Snorkles, Greek god of snorkeling (Also Greek god of scuba diving. Thanks Ratanjit.)

Spades, Greek god of gardening implements

Species, Greek god of evolution

Speckles, Greek god of high resolution interferometry

Spectacles, Greek god of vision

Spicules, Greek god of chromospheric solar activity (Solar astronomers will get this one!)

Stapes, Greek god of tiny bones (Also known as Ossicles.)

Staples, Greek god of office supplies (Also Greek god of retail office supply stores.)

Stitches, Greek god of emergency medicine (Also known as Sutures.)

Struggles, Greek god of overwhelming tasks (Thanks Wayne.)

Symphonies, Greek god of classical music

Tabernacles, Greek god of churches

Tables, Greek god of furniture (Also Greek god of organized data.) (Thanks Scarlet.) (Also Greek god of civilized dining. Thanks Diana.)

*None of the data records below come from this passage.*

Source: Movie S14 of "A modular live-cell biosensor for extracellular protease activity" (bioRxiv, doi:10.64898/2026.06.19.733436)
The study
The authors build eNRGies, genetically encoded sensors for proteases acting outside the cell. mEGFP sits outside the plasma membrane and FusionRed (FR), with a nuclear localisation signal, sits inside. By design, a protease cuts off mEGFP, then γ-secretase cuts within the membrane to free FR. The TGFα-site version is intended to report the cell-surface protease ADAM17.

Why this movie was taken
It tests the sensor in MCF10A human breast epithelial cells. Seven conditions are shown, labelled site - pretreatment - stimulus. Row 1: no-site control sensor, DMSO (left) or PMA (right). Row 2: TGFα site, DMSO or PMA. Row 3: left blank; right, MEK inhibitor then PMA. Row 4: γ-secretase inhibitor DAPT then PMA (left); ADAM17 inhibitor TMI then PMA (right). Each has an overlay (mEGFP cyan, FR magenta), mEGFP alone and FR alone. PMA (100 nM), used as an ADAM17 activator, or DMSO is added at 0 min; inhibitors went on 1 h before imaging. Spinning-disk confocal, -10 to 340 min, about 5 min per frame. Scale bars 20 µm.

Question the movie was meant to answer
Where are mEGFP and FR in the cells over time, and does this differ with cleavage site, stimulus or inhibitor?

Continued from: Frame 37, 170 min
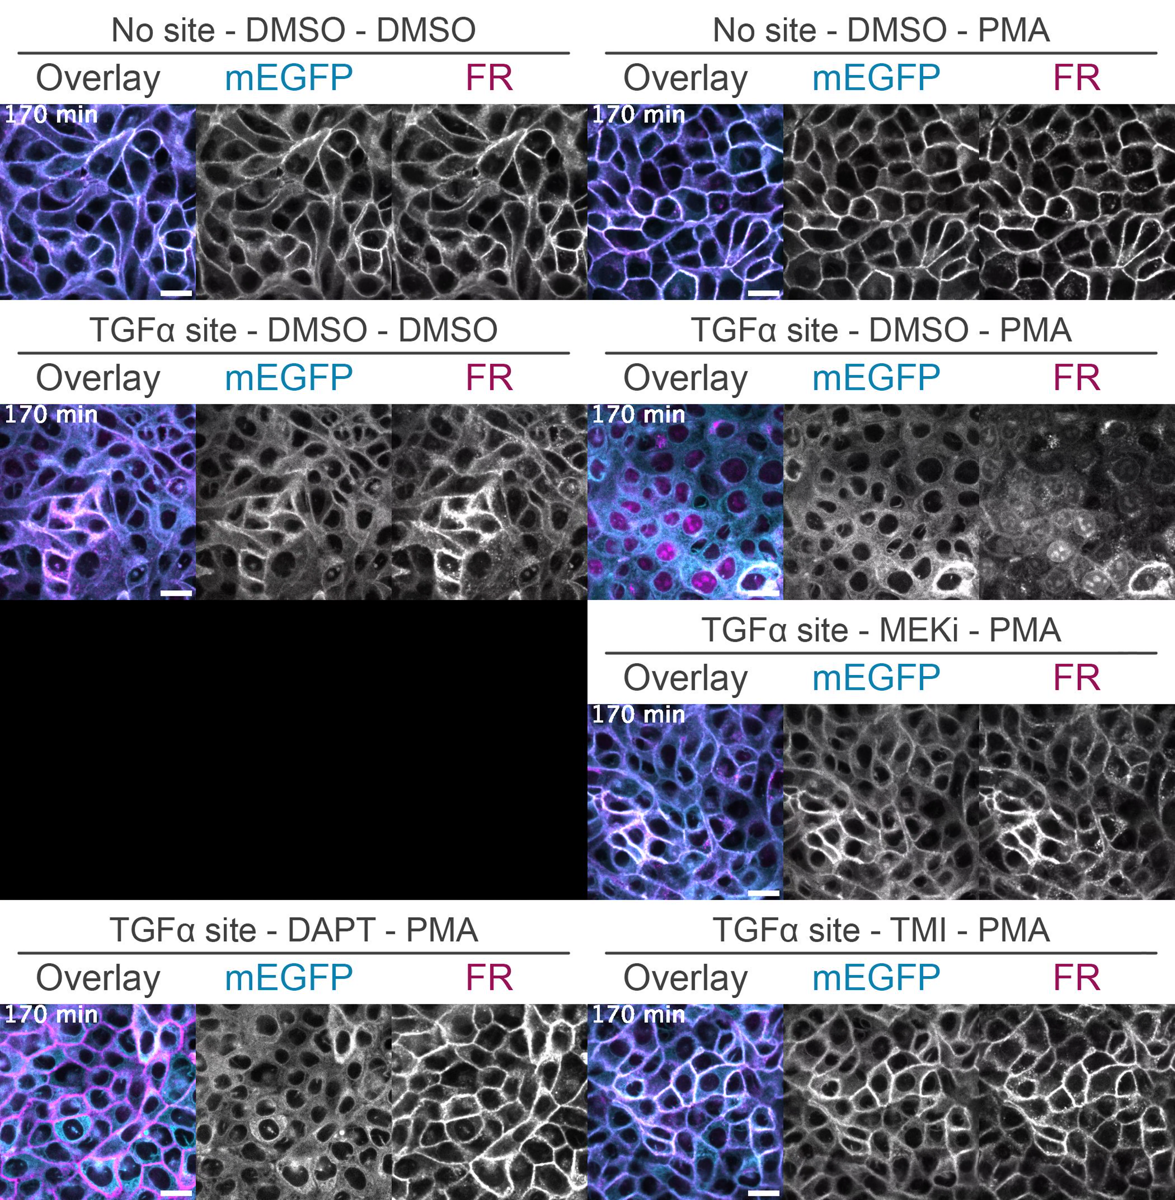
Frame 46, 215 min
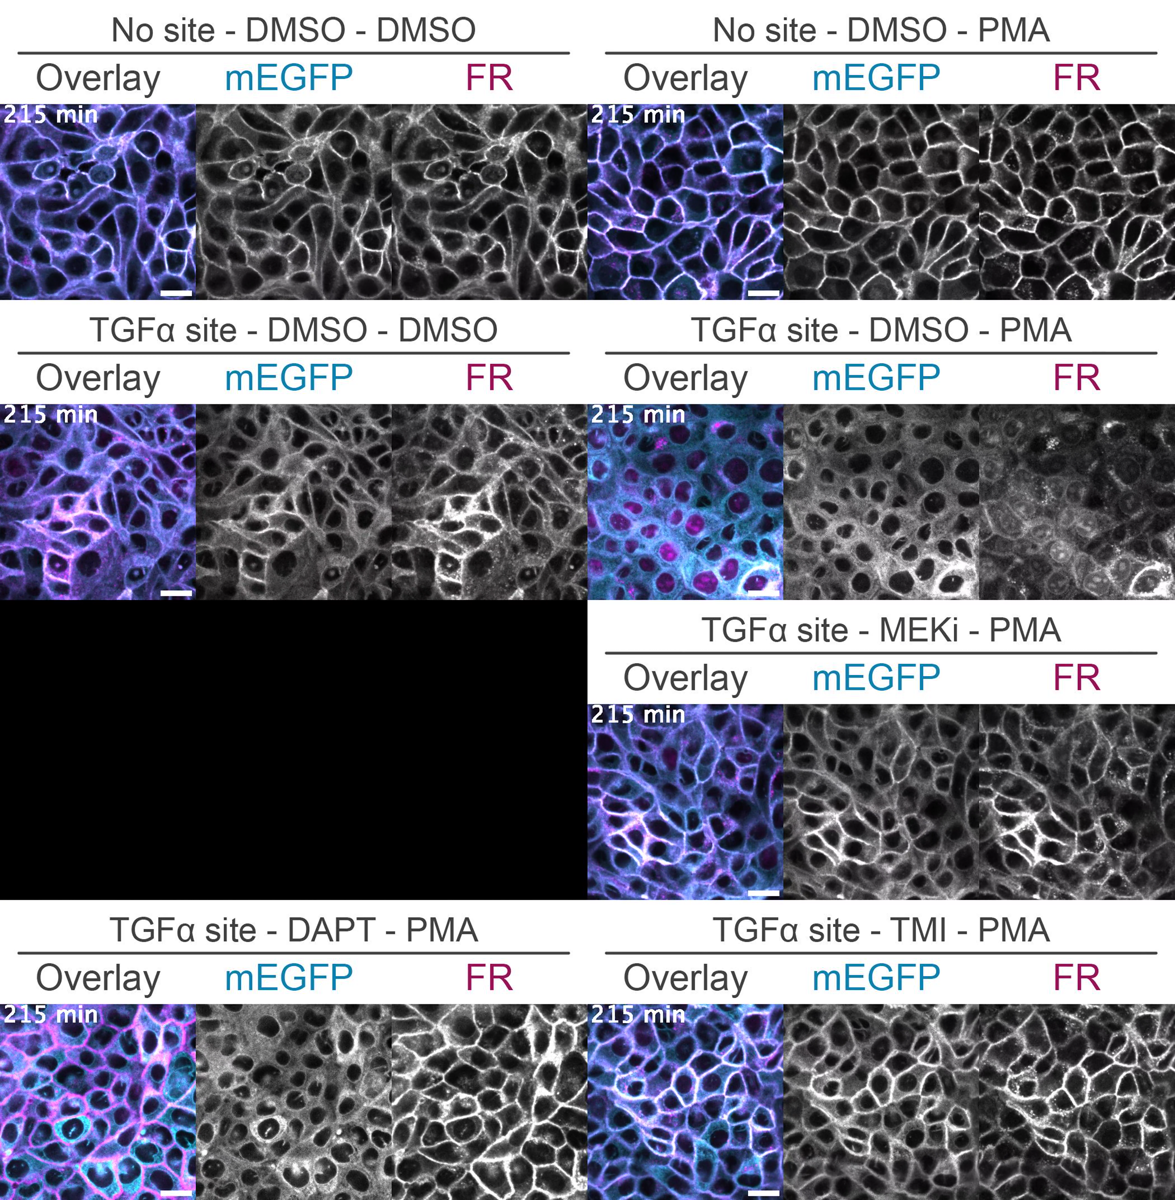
Three neighbouring cells in the no-site DMSO sheet divide in quick succession. They lose their dark nuclei and round up, then split into pairs at about 180, 195 and 210-215 minutes. Rounding opens gaps crossed by thin membrane strands, probably retraction fibres that keep dividing cells tied to their neighbours. mEGFP and FR stay together on the surfaces of these cells throughout. Neither mitotic rounding nor nuclear breakdown therefore visibly separates the labels when the cleavage site is absent, as expected for FR tethered to the membrane.

The PMA-treated TGFα-site cells stay in the low-output state as nuclear FR dims a little further. Their mEGFP haze brightens slowly, and a few thin FR borders are faintly visible between lower, stronger expressors. The strongest expressor keeps a bright FR edge, while mEGFP fills more of its interior.

In DAPT-treated cells, the strong expressor near the top edge loses more of its mEGFP outline while FR remains at the border. FR elsewhere still rises modestly, although many borders are now too bright for further gain to show, so stub build-up has not clearly levelled off. mEGFP is brightening inside several of these cells, probably as newly made sensor.

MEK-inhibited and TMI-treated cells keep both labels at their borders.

Taxes, Greek god of the IRS (For the Republicans in the audience.) (Thanks Scarlet.)

Telephones, Greek god of long distance communication (Thanks Scarlet.)

Telescopes, Greek god of long distance observation (Thanks Scarlet.)

Tentacles, Greek god of cephalopods (Also Greek god of octopi. Yes, I know an octopus is a cephalopod so this may be redundant.)

Testicles, Greek god of fertility

Theses, Greek god of graduate school and graduate study

Tickles, Greek god of dermal stimulation (Also Greek god of laughing torture and phalangus humorous.)

Treacles, Greek god of snake bite victims (Thanks Wayne.)

Tumbles, Greek god of gymnastics (Thanks Sara.)

Unicycles, Greek god of one-wheeled transportation

Uncles, Greek god of family

Variables, Greek god of variable stars (Thanks Scarlet.)

Vegetables, Greek god of gardening

Vehicles, Greek god of motorized transportation

Ventricles, Greek god of cardiology

Vesicles, Greek god of semen passages

Vignettes, Greek god of illustrative sketches (Thanks Scarlet.)

Waffles, Greek god of breakfast cakes (a.k.a Pancakes) (Thanks Scarlet.) (Also Greek god of breakfast. Thanks Diana.)

Wavicles, Greek god of modern physics (This one's a stretch, but I think it's valid.)

Wheaties, Greek god of champions

Yankees, Greek god of people who demean Southerners (Thanks Jessica.) (May also be known as Greek god of male masturbation...we're not sure.)

Yerkes, Greek god of observatories (May also be known as the Swedish god of masturbation…we’re not sure.)